I've been reading the Bible, and I think of Eve a lot.  Here I am, gearing up for the possibility of four children and she had the task of populating the Earth.  She is, after all, "the mother of all living."  It blows my mind.  Reading the Bible is very difficult for me, and I don't understand a lot of what I read.  I should mention that I firmly believe that Eve knew what she was doing when she ate of the forbidden fruit.  I believe that she knew it was time for them to move on, to suffer joy and sorrow, and to bear children.  Even though we don't know how many children Eve had, I wonder what her births were like, being the first woman to experience it.  

My grandmother told my mother that giving birth was like "having a large bowel movement."  Her labors were incredibly short, not that painful, and she walked out of the hospital in her size 2 pants after every one of her five children.  After 30+ hours of labor with me, my own mother doesn't remember the last few hours and was apparently cursing the nurses and screaming so loudly that they were telling her to quiet down.  I love my mom so much, and I love that she can laugh about this all these years later.  But, she was mad - downright angry - at her own mother for insinuating that having a baby was at the same pain level as big poop.  After all, have any of you ever had an 8-pound bowel movement?  (You don't have to answer that if you don't want to.)  

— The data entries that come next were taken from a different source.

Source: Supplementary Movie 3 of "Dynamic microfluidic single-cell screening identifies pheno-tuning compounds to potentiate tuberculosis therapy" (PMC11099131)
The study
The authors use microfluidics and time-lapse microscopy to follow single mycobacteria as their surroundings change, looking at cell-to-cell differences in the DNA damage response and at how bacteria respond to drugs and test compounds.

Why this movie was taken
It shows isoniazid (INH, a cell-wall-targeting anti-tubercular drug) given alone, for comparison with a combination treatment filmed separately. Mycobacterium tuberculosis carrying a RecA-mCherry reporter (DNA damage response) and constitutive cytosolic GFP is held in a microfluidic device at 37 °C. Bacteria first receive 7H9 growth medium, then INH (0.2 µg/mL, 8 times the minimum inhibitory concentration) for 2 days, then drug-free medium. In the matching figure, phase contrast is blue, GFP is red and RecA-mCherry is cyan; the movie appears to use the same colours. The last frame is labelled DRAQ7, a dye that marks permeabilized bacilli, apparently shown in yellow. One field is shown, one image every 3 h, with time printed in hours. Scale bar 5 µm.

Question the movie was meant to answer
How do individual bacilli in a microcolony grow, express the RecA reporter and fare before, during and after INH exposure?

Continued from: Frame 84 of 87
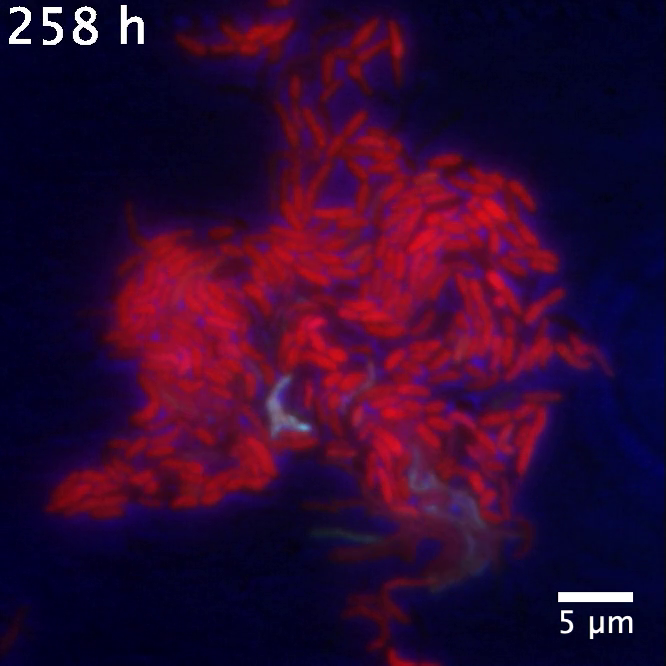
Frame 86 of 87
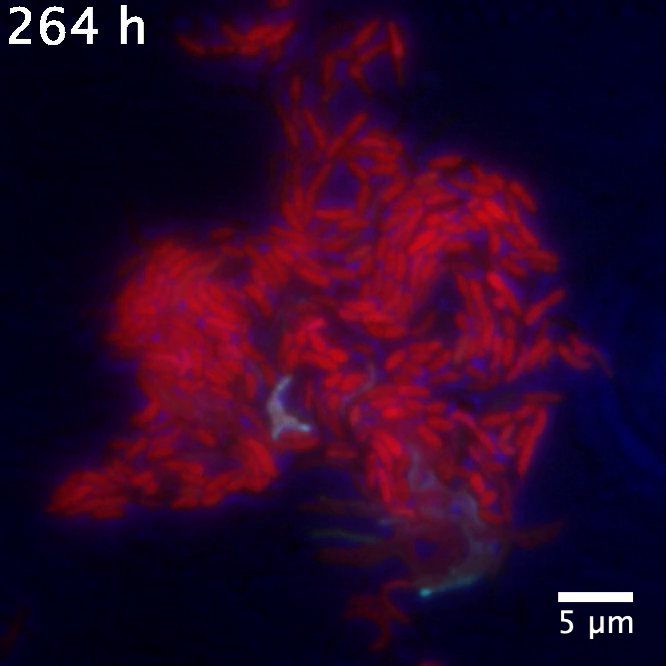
The regrowing bacilli are still extending, and a fresh RecA response appears among them, so regrowth has not ended their damage signalling. Along the lower margin of the bundle, RecA-mCherry is faint at 258 h, forms small foci at 261 h, and by 264 h becomes an intense terminal focus with a bright line trailing along the edge. RecA may be assembling on DNA damaged or stalled as replication restarts, although an aggregate near a pole is possible. This weakens my suggestion that these cells were simply repairing damage and diluting RecA.

The hooked cell on the bundle's right swings out and straightens within 6 h. That is too fast for polar elongation, so it is mostly released or pushed by the growth behind it. The GFP-dim processes on the left become slightly longer or more distinct, while the RecA-positive one among them stays put.

Most of the microcolony remains arrested, and bacilli keep failing. In the detached group below the bundle, rods that had held their GFP since early in the washout lose much of it between 258 and 261 h, far more than the colony dims. A thin rod projecting from the top of the left lobe and its neighbour fade too, probably through leakage or lysis. The RecA-positive bent cell or pair stays unchanged in outline, so persistent RecA signal here does not by itself predict regrowth.

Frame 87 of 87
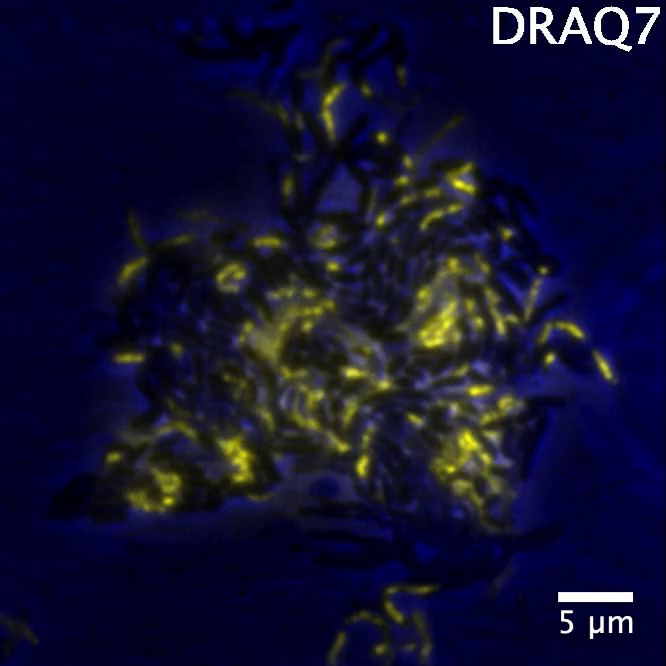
DRAQ7 now separates bacilli with breached envelopes from those that still exclude it. The dye becomes fluorescent on DNA, so its rod-like, sometimes beaded signal probably marks nucleoids in permeabilized cells. It lights the GFP-poor hollows in the right and lower-left lobes, the central gap, faded rods such as the one projecting from the left lobe, and the spot where a left-lobe rod went dark at 258 h. This supports the deaths I inferred there: those spaces hold leaky corpses, not just separated neighbours. The diffuse central signal could be released DNA or out-of-focus cells.

The regrowing bundle below the lower-right lobe is DRAQ7-negative despite its low GFP, as expected for intact, growing cells; only one rod at its outer edge stains faintly. The RecA-positive process that had stopped extending also excludes the dye. The detached group, which lost GFP abruptly at 261 h, stains. Low GFP can therefore mean dilution or leakage: its history tells them apart. Many GFP-bright rods also exclude the dye yet never regrew. Intact, GFP-bright, non-growing bacilli are also described after INH in an *M. smegmatis* mutant (PMC5589797); here they may be dormant, or inviable with an intact envelope. Staining partly overlaps the bent RecA-positive cell or pair, but crowding prevents a firm assignment. This colony thus shows mixed fates: permeabilized, intact but arrested, and a regrowing minority.

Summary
*M. tuberculosis* elongates from its poles and depends on newly made mycolic acids; KatG-activated INH blocks InhA and cuts that supply. From 0 to about 57 h, separate bacilli grew and merged into a packed microcolony, while RecA-mCherry pulsed in scattered cells before any drug. The INH label was on from 54 h and gone by 114 h. Growth continued briefly, then slowed to about 5% in area over 60–75 h and a similar gain by 99 h. Long rods resolved into shorter units by 99 h, probably by septation without elongation. A few cells induced RecA strongly, and some lost GFP.

Washout brought no prompt recovery: the colony kept its area, while single bacilli went on losing GFP to the end. From about 177 h, some 2.5 days after washout, one rod at the margin of the lower-right lobe began to extend a thin process at about 0.1 µm per hour, and its GFP dimmed as it grew. By 216 h it and neighbouring thin rods formed a small fan, which grew into a bundle by 264 h with recurring RecA foci. The final DRAQ7 image showed many permeabilized bacilli, many that excluded the dye, and a dye-negative regrowing group.

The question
Partly answered. The movie clearly shows growth before INH, near-arrest under it (frames 25–37), continued arrest of most cells afterwards, regrowth from one site (frames 59–86) and mixed membrane integrity (87). RecA induction is heterogeneous and mostly transient, occurring before, during and after INH. It does not map simply onto fate: the bent rod remained RecA-positive without growing (25–67), the left–central cell or pair lit up late without sustained growth (65–86), the first rod to regrow had no marked RecA signal beforehand, and the regrowing bundle became RecA-positive only later. One regrowing process stopped after a strong RecA response. Crowding prevents complete lineages. The colony was also chosen because it contained regrowing bacilli, so it gives no frequency of regrowth. Without an untreated control, INH cannot be separated from crowding or time, and dye exclusion does not prove viability.

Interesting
First, regrowing bacilli were thin and GFP-dim, unlike their plump, GFP-bright arrested neighbours. The first of them started as bright as its neighbours and dimmed while elongating, so dilution by growth is the likelier explanation; a distinct persister or resistant lineage is not excluded. In the companion movie of the combination treatment, a bright rod also dims as it regrows, and its progeny carry small RecA foci. Re-expose regrowers to INH, sequence them (*katG*, *inhA*) and trace their ancestors at lower density.

Second, RecA rose in regrowing cells after growth had restarted, and one process then stalled while its neighbours continued. Damage exposed by restarting replication could decide whether regrowth is sustained. Confidence is low, since this is one cell. Follow many regrowers with RecA and a replisome marker.

Third, many arrested bacilli excluded DRAQ7 almost a week after washout. They may be dormant, or unable to divide despite an intact envelope. I am fairly confident of dye exclusion, but not of viability. Extend recovery, add a metabolic reporter or fluorescent D-amino acid, and test regrowth of sorted cells.

Even though I was once told by a gynecologist that I have "excellent birthing hips" (I'm pretty sure he meant it as a compliment, but it was hard to take it as one), I know that some women have an easier time than me when it comes to birthing children, and some people have it so much worse.  I like to think, in the Gospel According to Emily, that the Lord had compassion on Eve.  I hope and pray that Eve's births were similar to my own grandmothers.  I hope and pray that angels surrounded her and helped her as she ventured into this unknown abyss of childbearing.  I guess, when I really think about Eve in the "dark and dreary world," having a baby without the luxuries of a hospital, doctor, modern medicine, stitches, indoor plumbing, AGPAR tests, and other women surrounding her, it's easier for me to "suck it up" and finish my own pep talk.  Now...I just have to convince my husband!  I wonder what Eve said to Adam?

I'd love to hear about your birthing experiences!

Oh, and I made the HUGE mistake of actually trying on my wedding dress last week.  Over dinner, Greg started telling the story of how we met and all about our wedding day.  The kids were quite fascinated and loved hearing all about it.  I decided to get my wedding dress out and model it.  What was I thinking?!?  I really, really thought I could fit into it.  I know I weigh less now than when I got married, but apparently I've added some overall mass.  I could only get the zipper half way up (apparently the majority of the mass has accumulated in the mid-section: Talk about love handles).  DANG!  I told Greg that I've traded in my waist for my children.  He laughed and said it was a good trade.